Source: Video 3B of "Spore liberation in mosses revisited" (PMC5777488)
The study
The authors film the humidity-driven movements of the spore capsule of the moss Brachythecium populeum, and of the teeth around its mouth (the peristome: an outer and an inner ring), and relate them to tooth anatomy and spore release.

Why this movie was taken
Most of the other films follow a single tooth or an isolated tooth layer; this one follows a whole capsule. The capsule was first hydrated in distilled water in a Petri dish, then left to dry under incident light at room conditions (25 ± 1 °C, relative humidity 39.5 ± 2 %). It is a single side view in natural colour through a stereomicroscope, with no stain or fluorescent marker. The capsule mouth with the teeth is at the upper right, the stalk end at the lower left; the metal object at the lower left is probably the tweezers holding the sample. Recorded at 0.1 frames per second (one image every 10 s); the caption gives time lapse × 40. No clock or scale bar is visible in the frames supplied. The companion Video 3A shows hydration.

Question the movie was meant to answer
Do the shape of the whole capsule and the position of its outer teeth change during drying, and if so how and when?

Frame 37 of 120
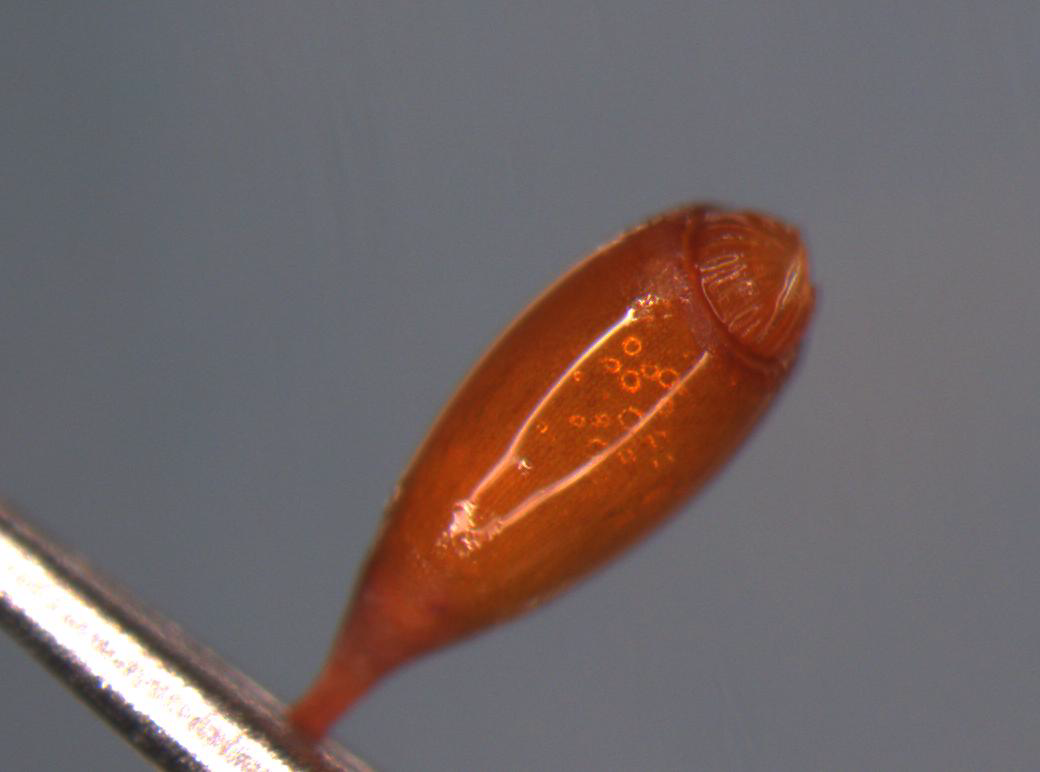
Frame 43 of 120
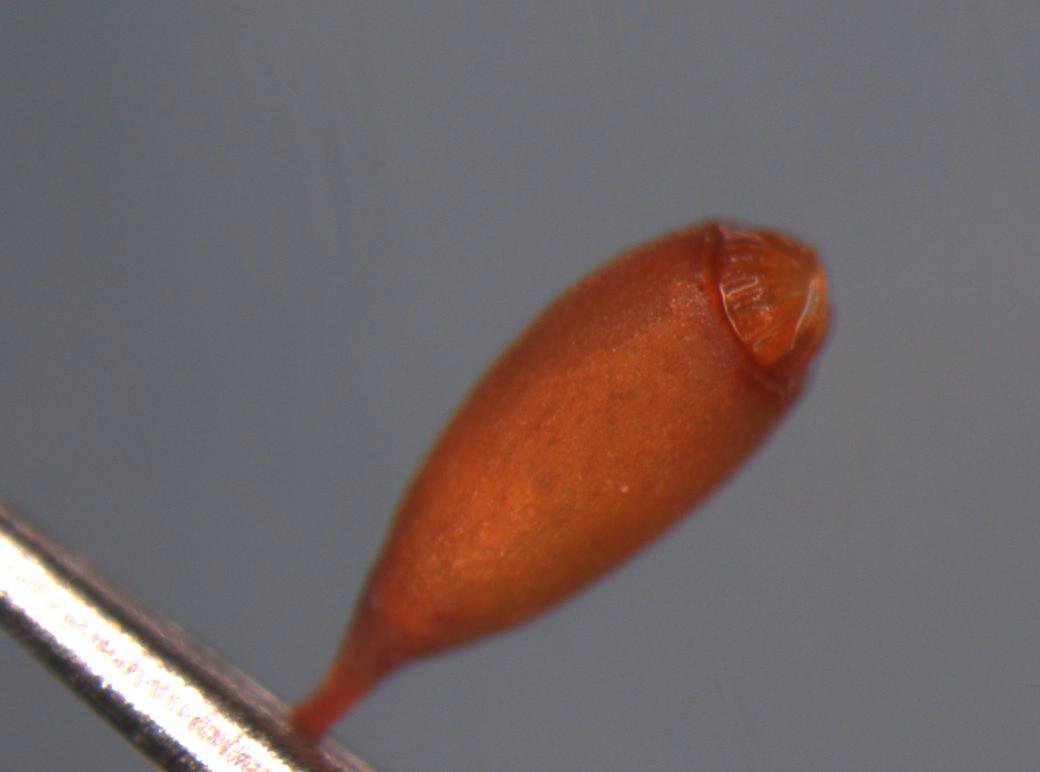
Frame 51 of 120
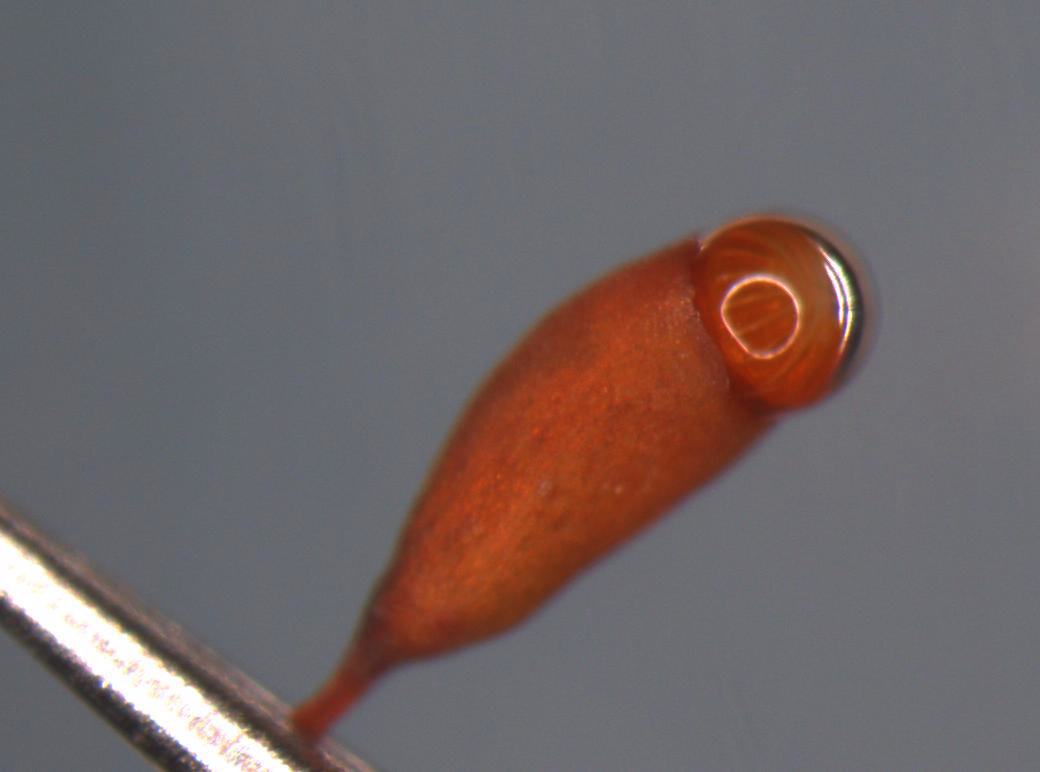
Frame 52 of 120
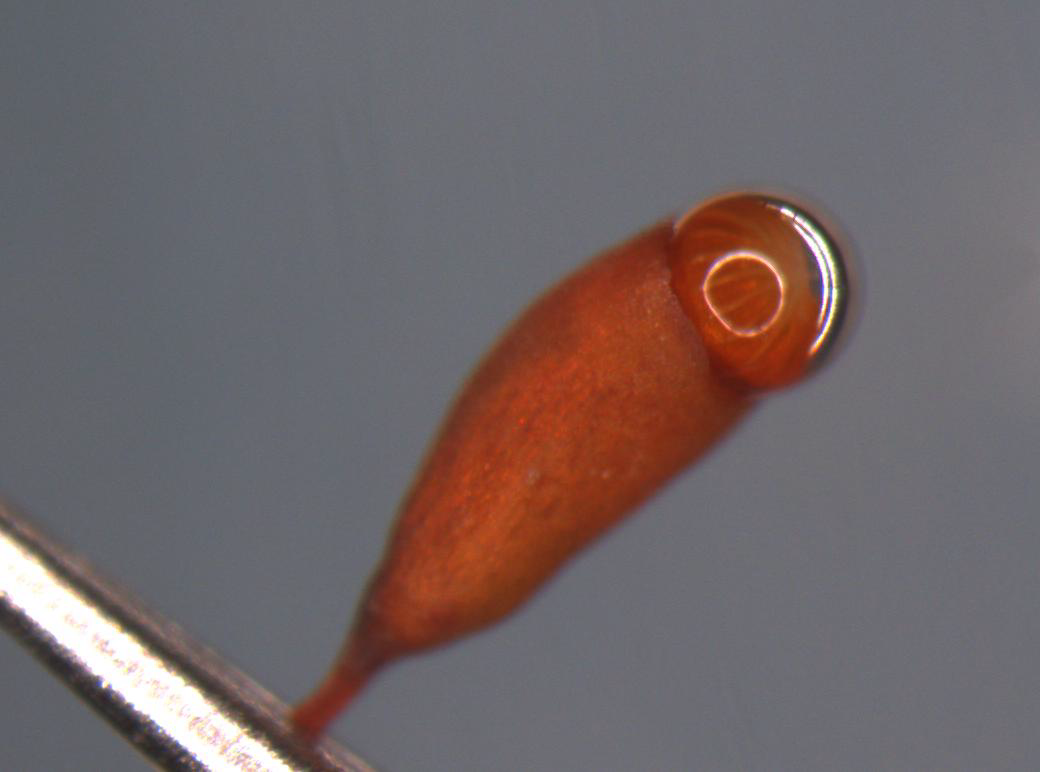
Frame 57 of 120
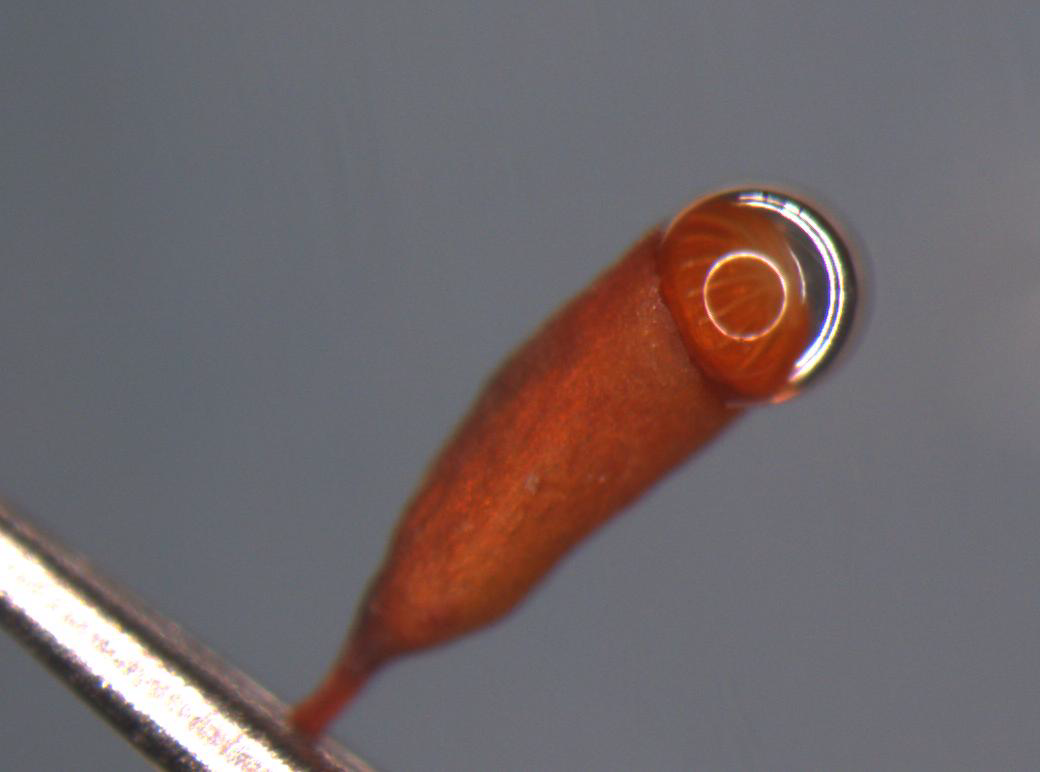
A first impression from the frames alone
The drying urn appears to wring liquid out of its own mouth. Seen: after the gloss on the urn has gone (by frame 41), a bead appears over the teeth at frame 45 and becomes a near-sphere by 51-55, while the urn narrows and its wall pattern closes up. My earlier outline estimate gave only a small fall in the summed volume of urn and bead. Established: air at about 40% relative humidity should not condense a drop on an object at room temperature. Inference: contraction of the wall pressurises the soaked-in liquid and drives it between the teeth. Expanding gas inside, or residual surface water gathering at the mouth, could contribute. The background mentions shape change and tooth movement but no expulsion of liquid.

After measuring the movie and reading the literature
Drying moss capsule squeezes water from its mouth
In the one soaked moss capsule filmed while drying, a bead of water grows over the closed teeth as the capsule narrows, and the authors already report and picture it as water squeezed out of the capsule.

A moss capsule soaked in water swells, and its teeth close over the mouth. This movie follows one such capsule as it dries. The first reader saw liquid bead over the closed teeth while the urn narrowed, and proposed that the shrinking wall wrings water out.

The tests that would prove the cause, such as dyed internal water or a punctured capsule, were not done and cannot be done from the film. What can be tested is whether the bead is real and when it grows. It is real, in 1 of 1 capsule. The urn's wet gloss goes between frames 39 and 40, separate teeth remain visible to 44, and a smooth bead covers them from 45, nearly spherical by 51-55. Taking the whole object at frame 44 as 1, the region beyond the rim is flat beforehand (0.079, 0.078, 0.074), then rises to 0.17 at frame 50 and 0.27 at frame 60. The urn falls from 0.93 to 0.79 and 0.50. A circle fitted to the tip, independent of the rim marks, grows from 92 to 114 pixels between frames 46 and 60.

The budget is rough. The bead recovers about 70% of the urn's loss over frames 44-50, but only 46% over 44-60. The rest is lost at an uneven rate, which evaporation plus inward buckling could explain but which I did not separate. The urn also narrowed for 40 frames with no bead, and jumps 10 pixels between frames 51 and 52.

Squeezing by the contracting wall remains the best explanation. Outside water is weaker because no gloss is left on the urn while the bead grows. Growing gas should hold the urn wide, though a contribution is untested. Condensation does not fit air at about 40% humidity in which the bead later dries.

The source paper already says this. Its Results state that "a water droplet is squeezed out of the capsule" through both rings of teeth during shrinkage. Figure 6B shows this sequence and names the droplet, Figure 8B shows the diameter falling fastest at about that time, and Figure 7 shows how much water open capsules absorb. The Discussion adds that the droplet may carry spores upward.

None of four other movies opened films a soaked capsule drying, so repetition is untested. Two later moss papers opened by word search do not mention the droplet. The first reader's observation and interpretation both hold for this capsule, but neither is new.

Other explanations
1. Outside water gathering at the mouth. For: a film covers the capsule until frame 39, and wet grooves remain among the teeth. Against: the bead grows over frames 45-60 with no glossy urn film left, to about 0.2 of the frame-44 volume. About 5% as main cause.
2. Growing gas inside pushing water out. For: ring-like bubbles enlarge early and are visible to about frame 41; they cannot be followed once the wall turns opaque, so a contribution is untested. Against: the urn narrows during expulsion. About 4% as main cause.
3. Condensation. Against: about 40% relative humidity under a lamp, and the bead later dries in the same air. Below 1%.
4. Added drop or splice. Against: tip radius grows gradually over about 15 frames; the single jump at 51-52 comes after the bead has rounded. Below 1%.

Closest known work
PMC5777488 (source paper, opened): same capsule, droplet and squeezing explanation. What is left is only an approximate volume budget from one capsule.
PMC10656297 (2023, Regmatodon; opened by word search): cites the source paper, no match for "droplet" or "squeez".
PMC6303758 (2018, humidity and spore release in nine mosses; opened by word search): no match for these words.

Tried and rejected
Whole-outline volume could not separate urn from bead, so rim points were marked by hand and then checked on pre-bead frames and with a rim-free circle fit. My first split used frame-55 rim marks for frames 52-54; marks made at 52 and 53 themselves give a slightly smaller step. I also first described the loss as steady evaporation; the rates per interval are uneven, so that is withdrawn. Splice or added drop rejected. Two searches showed no other droplet report among titles and openings.

__The task__.
Only the number is needed: please work out how many lines in the data contain the string "outer".

__Exercise response__.
2